DESCRIPTION (provided by applicant): The rise in obesity worldwide parallels a dramatic increase in obesity-associated diseases, most notably type-II diabetes. This disease is predicted to reach epidemic proportions in the next several decades. Thus, understanding the biochemical processes underlying type-II diabetes and identifying new targets for therapeutic intervention are critical for national and world health. Some of the most widely prescribed insulin-sensitizing drugs to treat type-II diabetes belong to the thiazolidinedione (TZD) class of molecules. These drugs were found to also reduce many of the pathologies related to metabolic syndrome including hypertension, abdominal obesity, coronary artery inflammation, multiple sclerosis, Alzheimer's disease and Amyotrophic lateral sclerosis. While the TZDs were originally thought to exert their effects solely through activation of the nuclear transcription factor PPAR¿, it is nw known that many of the beneficial effects are mediated in a PPAR¿-independent manner. The TZDs were recently shown to interact with a novel mitochondrial protein target called mitoNEET. We reported that the protein mitoNEET is a redox-active, pH-labile 2Fe-2S cluster containing protein in the outer mitochondrial membrane. This is the only known Fe-S protein in the outer mitochondrial membrane. In addition, we discovered that MitoNEET plays an important role in iron management under oxidative stress conditions. Miner1, an endoplasmic reticulum homolog of mitoNEET, is important in maintaining health and longevity and interacts with proteins associated with cancer as well as neurodegenerative diseases. These proteins have emerged as important new therapeutic targets in diseases ranging from diabetes to Alzheimer's. The focus of this proposal is the structural, biochemical and functional characterization of this novel protein family. Specifically, we are investigating the molecular determinants of drug binding as a function of changes in oxidation state and asking how drug binding impacts newly discovered protein-protein interactions that are involved in regulating cell survival and death processes. The proposed studies are of both fundamental significance in understanding this protein-drug recognition as well as the identification of novel therapeutics.

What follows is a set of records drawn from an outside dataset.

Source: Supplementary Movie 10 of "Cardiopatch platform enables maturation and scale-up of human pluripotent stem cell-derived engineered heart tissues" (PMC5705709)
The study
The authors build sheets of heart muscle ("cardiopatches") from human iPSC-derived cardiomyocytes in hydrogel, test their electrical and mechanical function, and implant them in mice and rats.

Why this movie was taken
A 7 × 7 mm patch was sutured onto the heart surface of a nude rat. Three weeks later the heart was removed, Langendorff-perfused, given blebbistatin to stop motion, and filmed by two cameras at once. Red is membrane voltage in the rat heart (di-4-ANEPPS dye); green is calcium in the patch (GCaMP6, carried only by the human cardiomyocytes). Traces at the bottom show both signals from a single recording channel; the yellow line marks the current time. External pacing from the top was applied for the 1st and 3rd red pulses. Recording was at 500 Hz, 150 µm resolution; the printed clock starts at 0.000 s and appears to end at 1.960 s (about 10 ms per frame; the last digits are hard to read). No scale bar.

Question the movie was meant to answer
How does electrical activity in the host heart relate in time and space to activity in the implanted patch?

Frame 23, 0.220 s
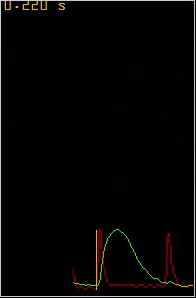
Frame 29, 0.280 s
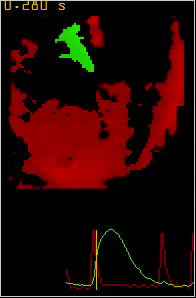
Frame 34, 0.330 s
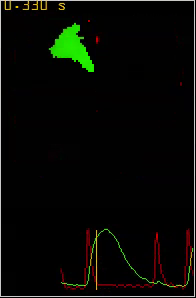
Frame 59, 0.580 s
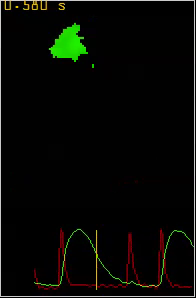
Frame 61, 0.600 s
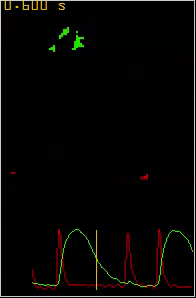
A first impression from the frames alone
The graft answers both stimulated beats and neither intrinsic host beat, although host depolarization covers its surroundings each time. Seen: patch calcium appears at about 0.27 s and 1.21 s after paced beats 1 and 3. It stays dark after beats 2 (0.87 s) and 4 (1.82 s), which depolarize essentially the whole visible surface. Its plotted rise starts almost with the paced host upstroke. Inference: the stimulus probably captures an electrically isolated graft directly. Paced and unpaced beats alternate, so 2:1 block or conduction that succeeds only along the paced route fits the same four beats. 2:1 block would need refractoriness beyond about 0.64 s, when calcium is already near its floor.

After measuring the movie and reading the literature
Human patch fires with pacer, not rat heart
In one rat heart, the visible part of a human heart-muscle patch lit up after both electrical stimuli (2 of 2) and stayed dark during the heart's own beats (0 of 2), which the source paper already explains by an electrode at the patch edge firing an electrically isolated patch directly.

What these pixels cannot test comes first: there is no remote pacing, no patch-only stimulation and no change of interval here, so the cause rests on the paper. What they do show is that in one heart the visible part of the human patch fires after 2 of 2 stimuli and 0 of 2 intrinsic host beats.

On paced beats the host wave enters from the top and covers the patch area at frames 24 and 117; patch calcium crosses the display threshold about five frames later and fills the displayed area by frames 30 and 123. On the two intrinsic beats host signal appears almost everywhere at once, covers the patch area fully for four or five frames, and no patch pixel reaches threshold. One measurement therefore finds the positives and rejects the negatives. The displayed green region is much smaller than a 7 mm patch, so 'whole graft' is too wide.

The preferred reading, direct capture of an isolated graft, is well supported. Figure 7d prints these beats as p and s, and Figure 7e starts both heart and patch maps at the electrode. The text reports failure of spontaneous and remote activation, and a 200-300 micrometre non-cardiac layer. Asked about intermittent coupling, the authors replied that the electrode sat at the patch edge and that paced beats cannot show coupling. Patches followed 1-2.5 Hz stimulation, so patch tissue should recover within 0.65 s. Block limited to a junction is not excluded by four alternating beats.

Three results do not help that reading. Patch pixels did not cross threshold in a top-to-bottom order: the middle and the left side were late on both beats, unlike the clean wave in Figure 7e. Timing by threshold at 10 ms steps is coarse, but the movie gives no independent proof of a wave leaving the electrode. The green trace also carries a bump of about 3% at the second host beat and a weaker shoulder at the fourth; I infer leaked host dye light, and a weak field effect is untestable here. Finally, the Results cite Movie 10 for failed remote pacing, which it does not contain.

Other movies could not test the finding. Independently, 0 of 6 epicardial patches coupled in infarcted rats, also behind scar; 2:1 to 4:1 entrainment is known in freshly implanted rabbit grafts, a different situation. The finding is real, ordinary for epicardial patches, and already published with its explanation.

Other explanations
1. 2:1 block or long refractoriness at a real host-graft junction. About 5%. For: the four beats strictly alternate; both failures come 0.65 s after a patch activation, the one measurable success about 0.93 s after one. Against: plotted calcium is back to roughly 4-7% of peak by then; patches followed 1-2.5 Hz stimulation and in vitro action potentials were about 424-445 ms. That argues against refractory patch tissue but does not exclude block in the junction alone.
2. Coupling only along the paced route. About 4%. For: intrinsic beats activate the surface almost at once, paced beats from the top. Against: remote pacing reportedly failed, but no such recording is shown here.
3. Spontaneous patch firing coinciding with stimuli. Under 1%. Against: similar short lag on 2 of 2 paced beats.
4. Display threshold hiding calcium on intrinsic beats. Under 1% for a full transient, since the unthresholded trace shows only about 3%. That trace is a single channel, so a response in undisplayed parts of the patch is not excluded.

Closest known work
PMC5705709 (source, opened): same recording, same result, same explanation; nothing of the main finding is left as new.
PMC4498815 (opened), nearest independent paper: 0 of 6 detected epicardial human ESC-cardiomyocyte patches coupled to infarcted rat hearts at 4 weeks (GCaMP3), with scar between. Same: uncoupled epicardial patch. Differs: infarcted hearts and ECG in place of host voltage mapping.
PMC12477673 (opened): tissues freshly implanted in rabbit hearts show intermittent entrainment at 2:1 to 4:1, delay 89 ± 50 ms, modelled as field-effect coupling across 25 micrometres. Nearest case for rival 1; acute and subepicardial.
PMC9007348 (not opened, abstract opening only): model of patch-host interaction.

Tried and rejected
The first patch mask took in the printed clock, traces and border; its footprint values were discarded and remade. Averaging the scrolling trace over many frames smeared it because the scroll is not exactly one pixel per frame; single frames were used. Looking for a top-to-bottom patch wave in the movie as independent proof of direct capture failed. Slow red patches at the lower corners between beats have no trace upstroke and were treated as baseline drift. No repeated or spliced frames seen.

描述(申请人提供)：全球肥胖率的上升与肥胖相关疾病的急剧增加同步，最明显的是II型糖尿病。据预测，这种疾病在未来几十年内将达到流行的程度。因此，了解II型糖尿病潜在的生化过程并确定新的治疗干预目标对国家和世界健康至关重要。一些最广泛用于治疗II型糖尿病的胰岛素增敏药物属于噻唑烷二酮(TZD)类分子。这些药物被发现还可以减少与代谢综合征相关的许多病理疾病，包括高血压、腹型肥胖、冠状动脉炎症、多发性硬化症、阿尔茨海默病和肌萎缩侧索硬化症。虽然TZD最初被认为仅通过激活核转录因子PPAR？发挥其作用，但已知许多有益的影响是以PPAR？不依赖的方式介导的。TZD最近被证明与一种名为mitoNEET的新型线粒体蛋白靶标相互作用。我们报道了mitoNEET蛋白是一个氧化还原活性的、pH不稳定的2Fe-2S簇，含有位于线粒体膜外膜的蛋白。这是线粒体膜外膜中唯一已知的铁-S蛋白。此外，我们还发现，在氧化应激条件下，mitoNEET在铁的管理中起着重要作用。Miner1是mitoNEET的内质网同系物，在维持健康和长寿方面非常重要，并与癌症和神经退行性疾病相关的蛋白质相互作用。这些蛋白质已经成为从糖尿病到阿尔茨海默氏症等疾病的重要治疗靶点。这项提议的重点是这种新的结构、生化和功能表征 蛋白质家族。具体地说，我们正在研究药物结合的分子决定因素作为氧化状态变化的函数，并询问药物结合如何影响新发现的参与调节细胞生存和死亡过程的蛋白质-蛋白质相互作用。这个 所提出的研究对于理解这种蛋白质-药物识别以及识别新的治疗方法都具有基础性意义。